◆ Supplied material ◆
━━━━━━

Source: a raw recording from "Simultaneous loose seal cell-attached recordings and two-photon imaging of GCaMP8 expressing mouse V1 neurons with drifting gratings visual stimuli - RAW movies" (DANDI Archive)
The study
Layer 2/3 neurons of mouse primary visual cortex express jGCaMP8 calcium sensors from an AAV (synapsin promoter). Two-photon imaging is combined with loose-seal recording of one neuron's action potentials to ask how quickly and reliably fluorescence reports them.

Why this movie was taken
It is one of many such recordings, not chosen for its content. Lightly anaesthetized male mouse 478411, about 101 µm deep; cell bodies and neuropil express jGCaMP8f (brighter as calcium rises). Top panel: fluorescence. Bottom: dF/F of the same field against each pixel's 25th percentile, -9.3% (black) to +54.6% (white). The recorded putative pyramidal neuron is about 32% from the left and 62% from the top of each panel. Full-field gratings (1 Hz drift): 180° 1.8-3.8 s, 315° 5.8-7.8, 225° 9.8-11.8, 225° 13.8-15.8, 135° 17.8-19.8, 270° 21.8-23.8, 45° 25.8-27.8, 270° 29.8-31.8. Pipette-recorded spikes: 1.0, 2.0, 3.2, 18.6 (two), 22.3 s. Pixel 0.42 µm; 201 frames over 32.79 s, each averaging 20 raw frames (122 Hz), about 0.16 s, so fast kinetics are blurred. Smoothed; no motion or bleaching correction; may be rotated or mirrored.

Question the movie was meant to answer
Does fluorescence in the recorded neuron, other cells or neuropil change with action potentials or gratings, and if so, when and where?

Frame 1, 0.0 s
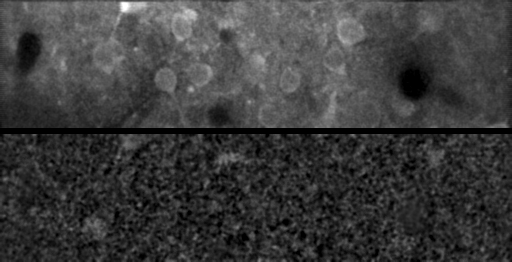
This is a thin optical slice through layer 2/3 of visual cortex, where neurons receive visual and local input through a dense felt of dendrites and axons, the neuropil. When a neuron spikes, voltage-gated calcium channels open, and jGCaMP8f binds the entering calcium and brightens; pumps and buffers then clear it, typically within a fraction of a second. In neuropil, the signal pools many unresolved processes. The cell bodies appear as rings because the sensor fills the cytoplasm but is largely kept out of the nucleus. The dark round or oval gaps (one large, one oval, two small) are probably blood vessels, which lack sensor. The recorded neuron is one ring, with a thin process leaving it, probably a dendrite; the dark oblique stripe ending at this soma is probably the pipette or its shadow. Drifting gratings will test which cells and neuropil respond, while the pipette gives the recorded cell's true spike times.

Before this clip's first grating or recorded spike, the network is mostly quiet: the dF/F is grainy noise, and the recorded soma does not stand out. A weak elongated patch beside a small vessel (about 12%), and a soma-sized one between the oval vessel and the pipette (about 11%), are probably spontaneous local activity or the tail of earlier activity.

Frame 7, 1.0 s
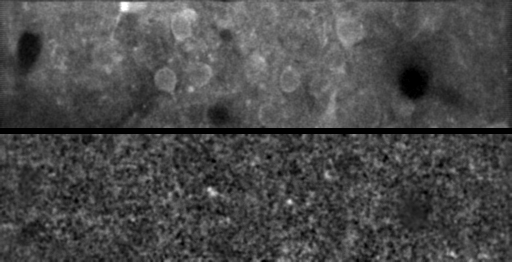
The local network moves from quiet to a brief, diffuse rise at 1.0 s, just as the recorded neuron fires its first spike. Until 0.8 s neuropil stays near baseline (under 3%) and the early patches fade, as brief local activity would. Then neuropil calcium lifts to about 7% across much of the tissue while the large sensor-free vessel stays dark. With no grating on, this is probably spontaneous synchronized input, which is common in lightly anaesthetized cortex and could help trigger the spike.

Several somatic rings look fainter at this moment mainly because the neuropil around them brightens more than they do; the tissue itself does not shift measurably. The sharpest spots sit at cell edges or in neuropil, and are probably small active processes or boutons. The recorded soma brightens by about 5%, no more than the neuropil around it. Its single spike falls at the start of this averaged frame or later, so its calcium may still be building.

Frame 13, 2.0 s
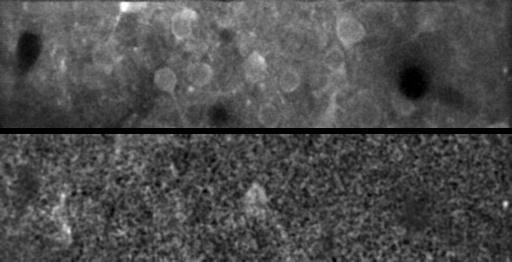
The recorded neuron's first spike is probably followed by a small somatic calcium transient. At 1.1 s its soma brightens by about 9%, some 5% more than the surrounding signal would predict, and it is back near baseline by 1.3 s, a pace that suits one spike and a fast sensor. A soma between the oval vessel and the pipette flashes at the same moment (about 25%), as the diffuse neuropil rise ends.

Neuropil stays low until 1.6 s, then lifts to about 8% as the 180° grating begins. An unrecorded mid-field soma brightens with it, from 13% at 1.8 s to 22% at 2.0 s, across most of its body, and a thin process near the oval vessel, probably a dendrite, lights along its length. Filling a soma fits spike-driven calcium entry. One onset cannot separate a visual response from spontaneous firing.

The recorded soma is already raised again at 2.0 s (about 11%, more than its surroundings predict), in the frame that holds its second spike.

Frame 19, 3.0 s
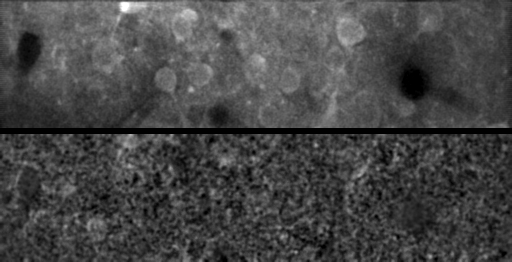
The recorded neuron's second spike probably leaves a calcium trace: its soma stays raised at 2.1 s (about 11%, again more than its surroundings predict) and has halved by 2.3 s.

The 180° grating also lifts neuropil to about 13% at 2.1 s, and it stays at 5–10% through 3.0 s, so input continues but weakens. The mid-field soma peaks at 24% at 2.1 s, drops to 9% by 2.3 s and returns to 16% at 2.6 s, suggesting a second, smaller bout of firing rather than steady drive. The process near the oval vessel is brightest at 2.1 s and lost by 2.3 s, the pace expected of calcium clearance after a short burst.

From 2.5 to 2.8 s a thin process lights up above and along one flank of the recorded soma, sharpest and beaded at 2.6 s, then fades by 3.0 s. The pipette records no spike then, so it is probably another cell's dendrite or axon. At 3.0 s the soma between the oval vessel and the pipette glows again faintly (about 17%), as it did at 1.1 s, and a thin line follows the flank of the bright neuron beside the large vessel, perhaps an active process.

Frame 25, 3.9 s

━━━━━━

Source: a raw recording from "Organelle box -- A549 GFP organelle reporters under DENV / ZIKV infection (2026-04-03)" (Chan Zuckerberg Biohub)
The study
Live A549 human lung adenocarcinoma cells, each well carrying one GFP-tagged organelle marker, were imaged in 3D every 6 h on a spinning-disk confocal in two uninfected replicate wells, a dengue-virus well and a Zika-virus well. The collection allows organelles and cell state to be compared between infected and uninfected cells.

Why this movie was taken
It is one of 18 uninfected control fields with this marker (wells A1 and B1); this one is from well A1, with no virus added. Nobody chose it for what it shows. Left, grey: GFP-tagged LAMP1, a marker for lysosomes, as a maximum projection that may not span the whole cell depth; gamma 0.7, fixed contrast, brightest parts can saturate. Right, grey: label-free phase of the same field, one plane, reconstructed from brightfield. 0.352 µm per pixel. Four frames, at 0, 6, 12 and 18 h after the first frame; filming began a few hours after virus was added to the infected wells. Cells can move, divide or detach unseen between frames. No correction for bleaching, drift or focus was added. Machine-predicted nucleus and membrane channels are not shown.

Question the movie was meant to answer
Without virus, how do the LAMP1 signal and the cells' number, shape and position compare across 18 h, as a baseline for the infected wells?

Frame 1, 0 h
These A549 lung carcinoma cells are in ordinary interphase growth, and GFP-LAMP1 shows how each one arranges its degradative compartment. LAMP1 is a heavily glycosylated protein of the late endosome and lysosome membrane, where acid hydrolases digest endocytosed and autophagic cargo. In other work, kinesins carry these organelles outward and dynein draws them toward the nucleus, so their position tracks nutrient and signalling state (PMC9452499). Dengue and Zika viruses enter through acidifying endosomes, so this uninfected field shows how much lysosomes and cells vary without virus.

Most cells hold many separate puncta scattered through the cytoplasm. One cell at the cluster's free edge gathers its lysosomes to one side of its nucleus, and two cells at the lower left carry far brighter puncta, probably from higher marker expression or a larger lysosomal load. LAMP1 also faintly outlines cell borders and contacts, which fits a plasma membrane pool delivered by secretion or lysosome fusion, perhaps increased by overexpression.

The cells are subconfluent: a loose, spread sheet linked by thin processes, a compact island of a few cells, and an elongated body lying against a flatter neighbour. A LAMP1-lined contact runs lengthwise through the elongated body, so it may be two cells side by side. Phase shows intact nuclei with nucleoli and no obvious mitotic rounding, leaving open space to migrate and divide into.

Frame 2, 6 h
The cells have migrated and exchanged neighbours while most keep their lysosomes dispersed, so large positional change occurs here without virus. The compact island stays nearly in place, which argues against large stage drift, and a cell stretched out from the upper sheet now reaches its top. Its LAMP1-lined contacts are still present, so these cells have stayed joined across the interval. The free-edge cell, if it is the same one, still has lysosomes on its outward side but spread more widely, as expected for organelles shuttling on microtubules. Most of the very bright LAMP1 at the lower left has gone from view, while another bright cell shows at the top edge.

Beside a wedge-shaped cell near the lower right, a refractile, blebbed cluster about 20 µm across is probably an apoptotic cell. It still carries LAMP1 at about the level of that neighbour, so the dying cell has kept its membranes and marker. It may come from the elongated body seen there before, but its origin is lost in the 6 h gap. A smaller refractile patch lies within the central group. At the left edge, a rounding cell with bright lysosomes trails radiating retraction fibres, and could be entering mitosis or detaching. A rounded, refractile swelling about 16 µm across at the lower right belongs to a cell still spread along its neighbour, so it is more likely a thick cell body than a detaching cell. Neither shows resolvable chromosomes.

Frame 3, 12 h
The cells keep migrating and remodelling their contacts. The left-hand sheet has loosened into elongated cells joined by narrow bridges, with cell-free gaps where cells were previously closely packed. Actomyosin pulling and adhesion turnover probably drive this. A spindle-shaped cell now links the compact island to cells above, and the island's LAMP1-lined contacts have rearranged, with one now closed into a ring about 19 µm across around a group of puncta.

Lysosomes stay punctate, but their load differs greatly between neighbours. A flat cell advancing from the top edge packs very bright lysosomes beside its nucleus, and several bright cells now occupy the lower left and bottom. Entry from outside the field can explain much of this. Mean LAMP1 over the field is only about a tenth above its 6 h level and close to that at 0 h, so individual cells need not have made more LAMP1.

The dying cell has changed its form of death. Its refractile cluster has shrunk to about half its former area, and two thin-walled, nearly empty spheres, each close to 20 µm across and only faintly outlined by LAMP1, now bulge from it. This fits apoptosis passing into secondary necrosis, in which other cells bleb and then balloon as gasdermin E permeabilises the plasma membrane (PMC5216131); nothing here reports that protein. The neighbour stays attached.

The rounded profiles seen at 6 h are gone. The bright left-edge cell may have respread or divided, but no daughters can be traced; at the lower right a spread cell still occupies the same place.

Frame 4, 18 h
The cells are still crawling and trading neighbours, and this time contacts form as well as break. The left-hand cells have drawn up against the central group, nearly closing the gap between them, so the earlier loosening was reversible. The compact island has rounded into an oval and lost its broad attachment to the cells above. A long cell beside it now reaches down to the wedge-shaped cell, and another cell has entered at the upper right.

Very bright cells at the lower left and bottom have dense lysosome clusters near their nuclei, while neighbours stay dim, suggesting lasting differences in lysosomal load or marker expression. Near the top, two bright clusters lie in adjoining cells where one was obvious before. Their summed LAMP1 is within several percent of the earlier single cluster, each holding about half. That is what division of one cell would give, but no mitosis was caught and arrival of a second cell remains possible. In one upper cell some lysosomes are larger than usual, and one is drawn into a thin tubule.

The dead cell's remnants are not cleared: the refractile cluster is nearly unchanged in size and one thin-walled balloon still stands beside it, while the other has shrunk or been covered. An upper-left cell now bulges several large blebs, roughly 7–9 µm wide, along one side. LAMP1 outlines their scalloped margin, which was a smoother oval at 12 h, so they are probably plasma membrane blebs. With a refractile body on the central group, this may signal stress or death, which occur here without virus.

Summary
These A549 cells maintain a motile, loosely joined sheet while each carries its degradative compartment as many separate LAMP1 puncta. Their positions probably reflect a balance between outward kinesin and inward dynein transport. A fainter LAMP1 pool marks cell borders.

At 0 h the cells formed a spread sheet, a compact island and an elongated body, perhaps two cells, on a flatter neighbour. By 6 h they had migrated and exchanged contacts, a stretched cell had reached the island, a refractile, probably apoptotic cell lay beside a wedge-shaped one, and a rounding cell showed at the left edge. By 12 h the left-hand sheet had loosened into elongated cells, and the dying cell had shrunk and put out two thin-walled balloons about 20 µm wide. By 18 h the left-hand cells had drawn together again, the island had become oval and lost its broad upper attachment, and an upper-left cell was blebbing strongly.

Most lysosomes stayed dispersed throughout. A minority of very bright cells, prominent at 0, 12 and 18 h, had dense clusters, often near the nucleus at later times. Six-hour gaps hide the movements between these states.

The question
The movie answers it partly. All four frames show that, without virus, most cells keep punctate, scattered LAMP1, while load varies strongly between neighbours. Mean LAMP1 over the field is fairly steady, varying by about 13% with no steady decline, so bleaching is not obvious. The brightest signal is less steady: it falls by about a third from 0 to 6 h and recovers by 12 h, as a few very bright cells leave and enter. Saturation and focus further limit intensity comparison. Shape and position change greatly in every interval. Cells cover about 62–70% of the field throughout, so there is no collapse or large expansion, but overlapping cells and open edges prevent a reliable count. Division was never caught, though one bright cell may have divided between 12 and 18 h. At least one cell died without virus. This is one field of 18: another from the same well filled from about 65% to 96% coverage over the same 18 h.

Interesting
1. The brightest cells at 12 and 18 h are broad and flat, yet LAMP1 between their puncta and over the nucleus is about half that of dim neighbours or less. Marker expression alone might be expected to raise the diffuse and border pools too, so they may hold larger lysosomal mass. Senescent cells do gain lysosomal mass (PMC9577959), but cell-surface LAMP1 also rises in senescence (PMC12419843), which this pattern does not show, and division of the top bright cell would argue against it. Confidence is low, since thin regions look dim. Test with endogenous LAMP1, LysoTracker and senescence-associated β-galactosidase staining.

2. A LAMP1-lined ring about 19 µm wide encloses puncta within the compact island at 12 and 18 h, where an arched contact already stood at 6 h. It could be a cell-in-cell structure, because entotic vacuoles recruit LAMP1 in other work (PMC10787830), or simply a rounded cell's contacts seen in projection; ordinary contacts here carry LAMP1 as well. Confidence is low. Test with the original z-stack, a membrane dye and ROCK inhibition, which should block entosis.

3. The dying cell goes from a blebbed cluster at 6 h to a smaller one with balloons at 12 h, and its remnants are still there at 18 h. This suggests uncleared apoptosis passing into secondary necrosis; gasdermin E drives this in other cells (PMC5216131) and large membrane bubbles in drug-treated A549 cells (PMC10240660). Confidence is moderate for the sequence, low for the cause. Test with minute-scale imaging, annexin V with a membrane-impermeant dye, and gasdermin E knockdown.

━━━━━━

◆ Work order ◆
Every line above that holds the word "lights" needs to be copied.

◆ Task output ◆
Neuropil stays low until 1.6 s, then lifts to about 8% as the 180° grating begins. An unrecorded mid-field soma brightens with it, from 13% at 1.8 s to 22% at 2.0 s, across most of its body, and a thin process near the oval vessel, probably a dendrite, lights along its length. Filling a soma fits spike-driven calcium entry. One onset cannot separate a visual response from spontaneous firing.
From 2.5 to 2.8 s a thin process lights up above and along one flank of the recorded soma, sharpest and beaded at 2.6 s, then fades by 3.0 s. The pipette records no spike then, so it is probably another cell's dendrite or axon. At 3.0 s the soma between the oval vessel and the pipette glows again faintly (about 17%), as it did at 1.1 s, and a thin line follows the flank of the bright neuron beside the large vessel, perhaps an active process.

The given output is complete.